▸ RECORDS TO PROCESS
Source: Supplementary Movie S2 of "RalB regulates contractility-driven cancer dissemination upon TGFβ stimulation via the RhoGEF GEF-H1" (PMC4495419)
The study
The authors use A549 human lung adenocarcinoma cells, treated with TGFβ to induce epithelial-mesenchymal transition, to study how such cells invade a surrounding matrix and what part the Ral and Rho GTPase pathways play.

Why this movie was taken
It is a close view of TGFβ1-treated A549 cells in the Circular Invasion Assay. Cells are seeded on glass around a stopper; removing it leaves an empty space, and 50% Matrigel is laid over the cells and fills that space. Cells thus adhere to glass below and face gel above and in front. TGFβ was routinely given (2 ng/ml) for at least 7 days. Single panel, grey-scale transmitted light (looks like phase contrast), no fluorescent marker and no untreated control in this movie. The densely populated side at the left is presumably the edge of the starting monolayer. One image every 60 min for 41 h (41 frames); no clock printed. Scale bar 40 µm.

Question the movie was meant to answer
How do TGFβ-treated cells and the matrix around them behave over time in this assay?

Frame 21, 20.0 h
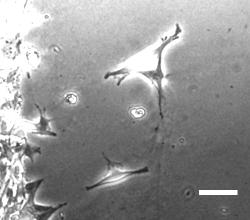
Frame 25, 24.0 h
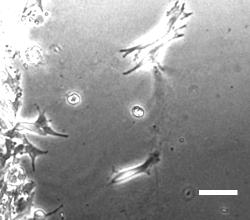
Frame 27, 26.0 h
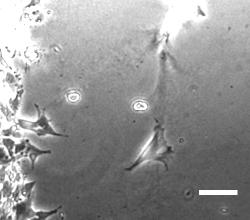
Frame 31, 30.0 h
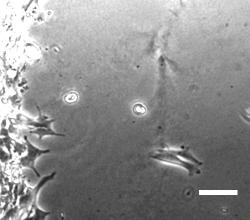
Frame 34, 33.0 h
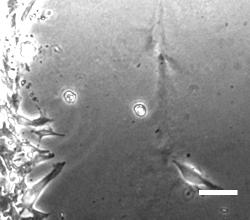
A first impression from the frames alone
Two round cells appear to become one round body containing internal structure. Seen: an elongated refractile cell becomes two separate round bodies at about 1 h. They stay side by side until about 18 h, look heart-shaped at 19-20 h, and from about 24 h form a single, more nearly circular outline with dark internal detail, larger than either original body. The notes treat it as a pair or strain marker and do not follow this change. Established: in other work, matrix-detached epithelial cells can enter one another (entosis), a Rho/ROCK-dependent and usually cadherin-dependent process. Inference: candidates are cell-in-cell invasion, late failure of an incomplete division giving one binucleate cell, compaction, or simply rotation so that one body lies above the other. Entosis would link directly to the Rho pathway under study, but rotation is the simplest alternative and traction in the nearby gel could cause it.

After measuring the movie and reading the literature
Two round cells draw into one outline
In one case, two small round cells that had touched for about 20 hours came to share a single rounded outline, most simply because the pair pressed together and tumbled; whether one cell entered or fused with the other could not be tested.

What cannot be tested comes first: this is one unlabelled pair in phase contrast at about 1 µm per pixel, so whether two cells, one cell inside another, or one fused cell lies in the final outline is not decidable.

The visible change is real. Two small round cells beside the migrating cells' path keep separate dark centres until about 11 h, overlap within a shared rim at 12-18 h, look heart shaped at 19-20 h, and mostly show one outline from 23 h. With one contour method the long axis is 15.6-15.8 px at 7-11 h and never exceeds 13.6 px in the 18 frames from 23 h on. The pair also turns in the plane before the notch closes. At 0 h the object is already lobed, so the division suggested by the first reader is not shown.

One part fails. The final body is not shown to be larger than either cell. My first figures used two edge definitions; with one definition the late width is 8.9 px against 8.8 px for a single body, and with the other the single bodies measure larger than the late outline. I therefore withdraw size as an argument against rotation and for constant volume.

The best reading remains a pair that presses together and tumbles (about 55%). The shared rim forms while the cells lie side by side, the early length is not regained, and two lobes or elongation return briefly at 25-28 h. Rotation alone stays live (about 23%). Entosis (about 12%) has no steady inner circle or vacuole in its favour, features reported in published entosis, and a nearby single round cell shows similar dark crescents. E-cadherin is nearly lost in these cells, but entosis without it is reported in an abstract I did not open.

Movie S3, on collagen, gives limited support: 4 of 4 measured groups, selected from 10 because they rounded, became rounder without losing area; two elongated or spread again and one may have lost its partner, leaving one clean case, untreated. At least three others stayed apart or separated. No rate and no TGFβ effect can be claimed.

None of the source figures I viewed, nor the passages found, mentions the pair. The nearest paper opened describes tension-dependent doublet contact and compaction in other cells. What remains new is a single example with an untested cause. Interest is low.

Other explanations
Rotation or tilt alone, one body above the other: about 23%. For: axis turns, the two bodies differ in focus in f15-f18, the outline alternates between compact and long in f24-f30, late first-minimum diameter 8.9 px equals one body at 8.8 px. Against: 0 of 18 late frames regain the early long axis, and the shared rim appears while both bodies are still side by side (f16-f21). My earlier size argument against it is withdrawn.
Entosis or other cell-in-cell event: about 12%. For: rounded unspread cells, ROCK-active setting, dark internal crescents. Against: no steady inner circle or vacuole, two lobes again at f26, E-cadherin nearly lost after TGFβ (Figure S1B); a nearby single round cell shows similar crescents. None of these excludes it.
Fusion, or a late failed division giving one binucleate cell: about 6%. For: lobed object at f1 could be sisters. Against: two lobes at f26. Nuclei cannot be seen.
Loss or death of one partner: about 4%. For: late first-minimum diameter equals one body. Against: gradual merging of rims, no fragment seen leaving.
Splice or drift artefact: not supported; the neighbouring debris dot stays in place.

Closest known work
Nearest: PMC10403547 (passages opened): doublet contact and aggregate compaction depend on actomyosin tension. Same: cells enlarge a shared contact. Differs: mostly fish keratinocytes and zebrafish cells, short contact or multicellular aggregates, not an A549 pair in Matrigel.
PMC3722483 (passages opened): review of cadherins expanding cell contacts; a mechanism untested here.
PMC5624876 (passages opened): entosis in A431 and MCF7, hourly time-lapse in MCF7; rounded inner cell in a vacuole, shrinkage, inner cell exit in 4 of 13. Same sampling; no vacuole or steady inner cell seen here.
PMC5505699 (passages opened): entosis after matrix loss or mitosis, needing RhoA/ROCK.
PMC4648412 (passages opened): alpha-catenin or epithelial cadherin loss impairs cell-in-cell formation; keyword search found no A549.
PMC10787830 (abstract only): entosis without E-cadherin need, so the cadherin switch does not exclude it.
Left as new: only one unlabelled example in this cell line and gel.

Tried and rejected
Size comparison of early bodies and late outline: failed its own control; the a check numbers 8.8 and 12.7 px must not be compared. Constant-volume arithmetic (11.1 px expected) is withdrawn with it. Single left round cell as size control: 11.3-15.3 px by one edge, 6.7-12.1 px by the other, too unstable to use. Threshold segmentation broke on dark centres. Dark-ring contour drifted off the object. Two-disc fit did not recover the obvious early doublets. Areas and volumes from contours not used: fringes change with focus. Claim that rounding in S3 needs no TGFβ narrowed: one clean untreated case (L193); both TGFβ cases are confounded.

* * *

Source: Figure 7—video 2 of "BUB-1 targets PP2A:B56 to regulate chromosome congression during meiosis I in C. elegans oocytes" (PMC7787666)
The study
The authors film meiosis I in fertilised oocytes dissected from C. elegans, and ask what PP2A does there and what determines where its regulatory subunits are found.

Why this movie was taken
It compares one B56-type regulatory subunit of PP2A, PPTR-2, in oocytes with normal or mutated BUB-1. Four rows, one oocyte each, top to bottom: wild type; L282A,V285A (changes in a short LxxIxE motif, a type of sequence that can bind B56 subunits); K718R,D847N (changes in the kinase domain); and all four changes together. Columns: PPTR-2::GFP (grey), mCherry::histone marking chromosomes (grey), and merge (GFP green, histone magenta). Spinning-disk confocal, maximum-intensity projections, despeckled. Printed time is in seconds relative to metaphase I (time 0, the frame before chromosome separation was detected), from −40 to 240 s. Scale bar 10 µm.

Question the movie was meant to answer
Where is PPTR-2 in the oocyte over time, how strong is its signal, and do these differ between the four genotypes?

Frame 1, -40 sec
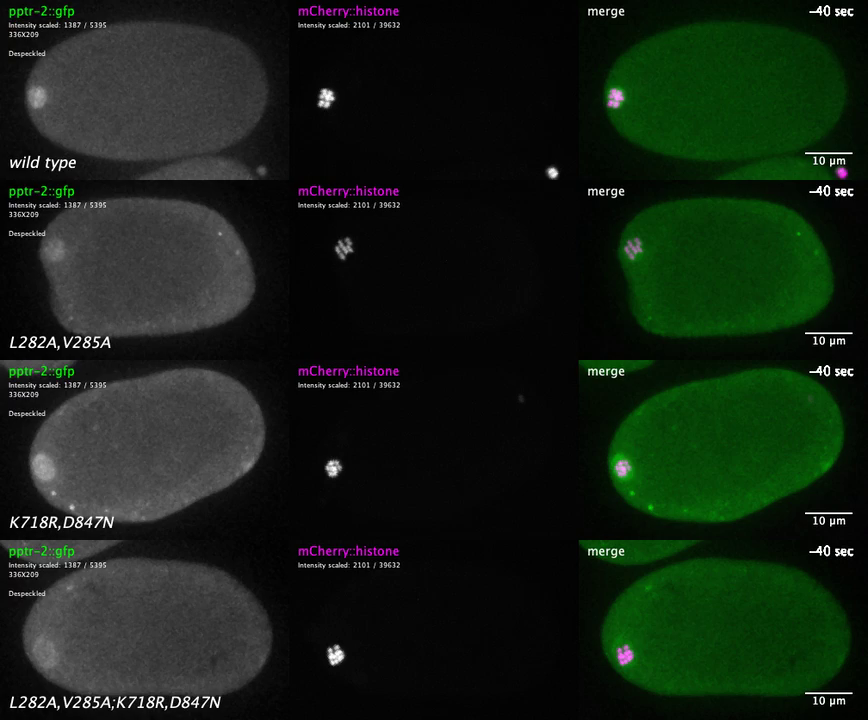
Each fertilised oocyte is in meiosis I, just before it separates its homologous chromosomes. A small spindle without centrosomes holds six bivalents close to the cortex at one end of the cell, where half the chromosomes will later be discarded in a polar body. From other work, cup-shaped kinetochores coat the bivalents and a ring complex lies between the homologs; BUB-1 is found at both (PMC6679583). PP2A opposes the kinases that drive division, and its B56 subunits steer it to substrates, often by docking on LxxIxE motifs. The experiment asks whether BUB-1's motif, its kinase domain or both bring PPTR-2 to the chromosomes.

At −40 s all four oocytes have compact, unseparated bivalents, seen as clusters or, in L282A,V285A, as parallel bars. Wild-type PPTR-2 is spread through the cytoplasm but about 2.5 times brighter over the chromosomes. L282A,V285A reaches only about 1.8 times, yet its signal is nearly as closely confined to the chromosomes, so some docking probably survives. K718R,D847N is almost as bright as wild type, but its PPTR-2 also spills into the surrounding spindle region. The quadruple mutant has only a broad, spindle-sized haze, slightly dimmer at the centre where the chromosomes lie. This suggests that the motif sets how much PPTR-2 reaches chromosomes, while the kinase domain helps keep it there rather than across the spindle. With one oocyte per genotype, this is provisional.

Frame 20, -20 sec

...

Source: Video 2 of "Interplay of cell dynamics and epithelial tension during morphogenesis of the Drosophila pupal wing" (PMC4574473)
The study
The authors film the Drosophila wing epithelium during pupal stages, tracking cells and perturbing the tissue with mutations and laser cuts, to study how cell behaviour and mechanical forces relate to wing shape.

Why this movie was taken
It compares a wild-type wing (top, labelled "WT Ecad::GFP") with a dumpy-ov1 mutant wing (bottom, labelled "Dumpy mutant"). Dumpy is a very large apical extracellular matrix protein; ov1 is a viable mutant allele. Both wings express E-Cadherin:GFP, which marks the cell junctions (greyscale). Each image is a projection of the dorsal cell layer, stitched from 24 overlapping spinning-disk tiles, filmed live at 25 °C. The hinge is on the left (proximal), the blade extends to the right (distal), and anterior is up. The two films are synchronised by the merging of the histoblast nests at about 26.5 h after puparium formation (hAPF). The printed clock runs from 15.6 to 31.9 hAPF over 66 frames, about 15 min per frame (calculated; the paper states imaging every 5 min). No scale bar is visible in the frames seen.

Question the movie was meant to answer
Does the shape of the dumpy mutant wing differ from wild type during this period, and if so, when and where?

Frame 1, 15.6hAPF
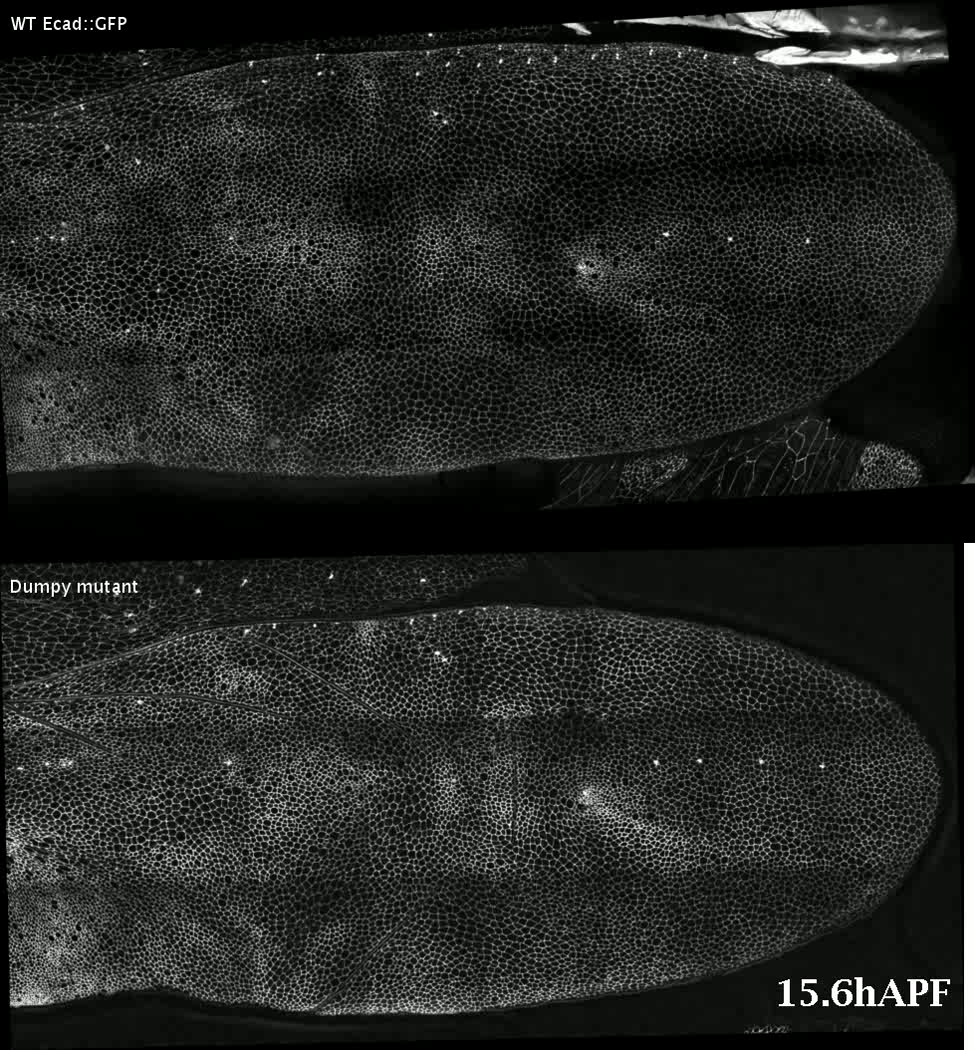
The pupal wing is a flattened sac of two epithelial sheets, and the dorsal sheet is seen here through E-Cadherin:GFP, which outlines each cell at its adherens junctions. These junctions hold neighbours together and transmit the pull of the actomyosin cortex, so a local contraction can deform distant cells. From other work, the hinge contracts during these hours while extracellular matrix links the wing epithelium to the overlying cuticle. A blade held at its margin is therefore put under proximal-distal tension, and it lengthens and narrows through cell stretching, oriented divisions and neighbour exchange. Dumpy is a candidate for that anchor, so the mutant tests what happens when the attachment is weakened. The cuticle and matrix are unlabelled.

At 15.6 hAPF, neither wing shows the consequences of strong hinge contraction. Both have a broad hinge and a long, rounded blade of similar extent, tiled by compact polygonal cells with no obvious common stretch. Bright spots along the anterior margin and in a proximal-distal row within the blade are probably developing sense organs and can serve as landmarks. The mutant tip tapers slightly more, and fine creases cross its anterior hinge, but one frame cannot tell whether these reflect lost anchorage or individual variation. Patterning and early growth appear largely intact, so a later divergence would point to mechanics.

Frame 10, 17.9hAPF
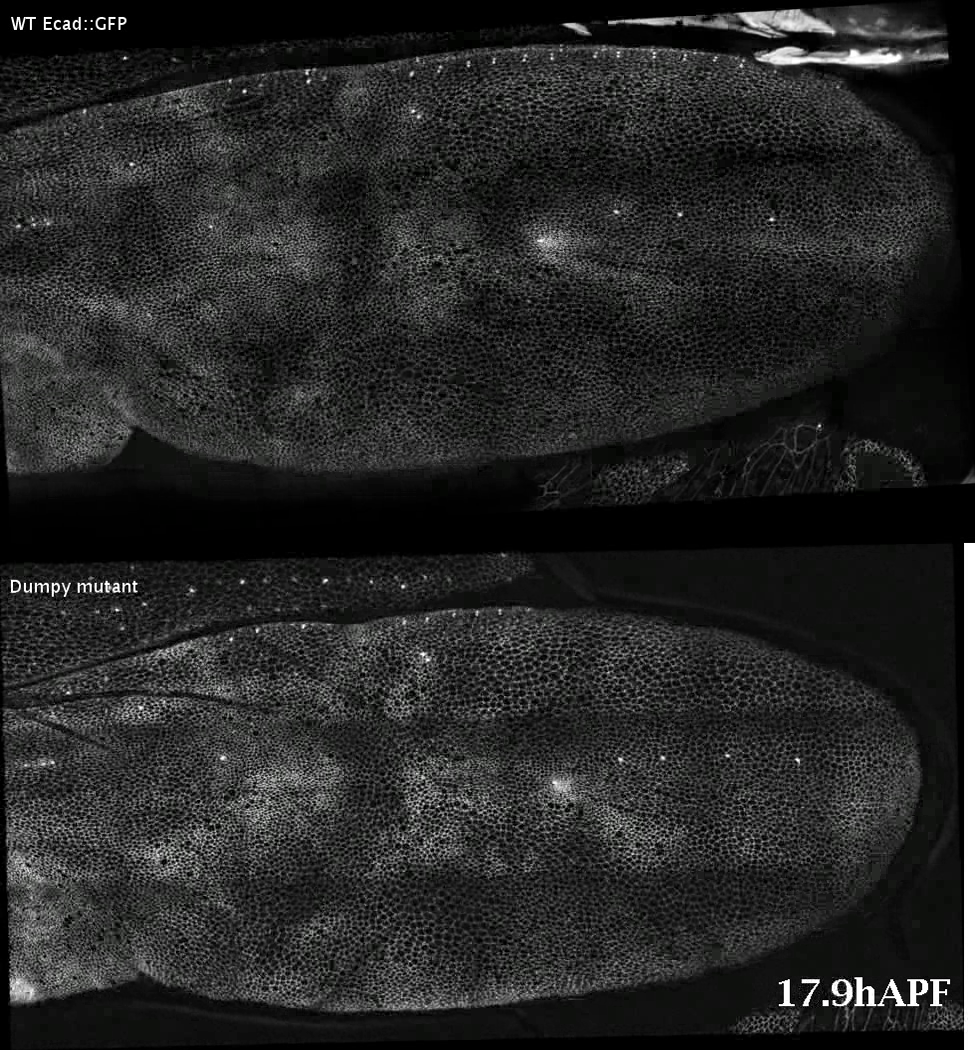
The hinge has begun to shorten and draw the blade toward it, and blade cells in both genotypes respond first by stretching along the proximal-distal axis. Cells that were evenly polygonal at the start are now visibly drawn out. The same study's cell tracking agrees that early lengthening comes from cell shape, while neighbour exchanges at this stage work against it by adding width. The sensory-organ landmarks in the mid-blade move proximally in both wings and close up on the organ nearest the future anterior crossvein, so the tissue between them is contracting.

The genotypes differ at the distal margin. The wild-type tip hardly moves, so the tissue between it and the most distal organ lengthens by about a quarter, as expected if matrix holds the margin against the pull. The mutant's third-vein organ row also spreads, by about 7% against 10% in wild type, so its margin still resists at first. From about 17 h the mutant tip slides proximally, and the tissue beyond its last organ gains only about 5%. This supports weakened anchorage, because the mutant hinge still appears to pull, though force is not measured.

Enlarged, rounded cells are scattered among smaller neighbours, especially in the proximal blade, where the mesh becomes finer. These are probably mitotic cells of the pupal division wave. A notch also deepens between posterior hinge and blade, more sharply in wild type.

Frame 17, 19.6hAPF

▸ WHAT YOU NEED TO DO
Only one number is needed: please count the lines of the entries above in which the string "around" occurs.

▸ ANSWER TO THIS EXERCISE
2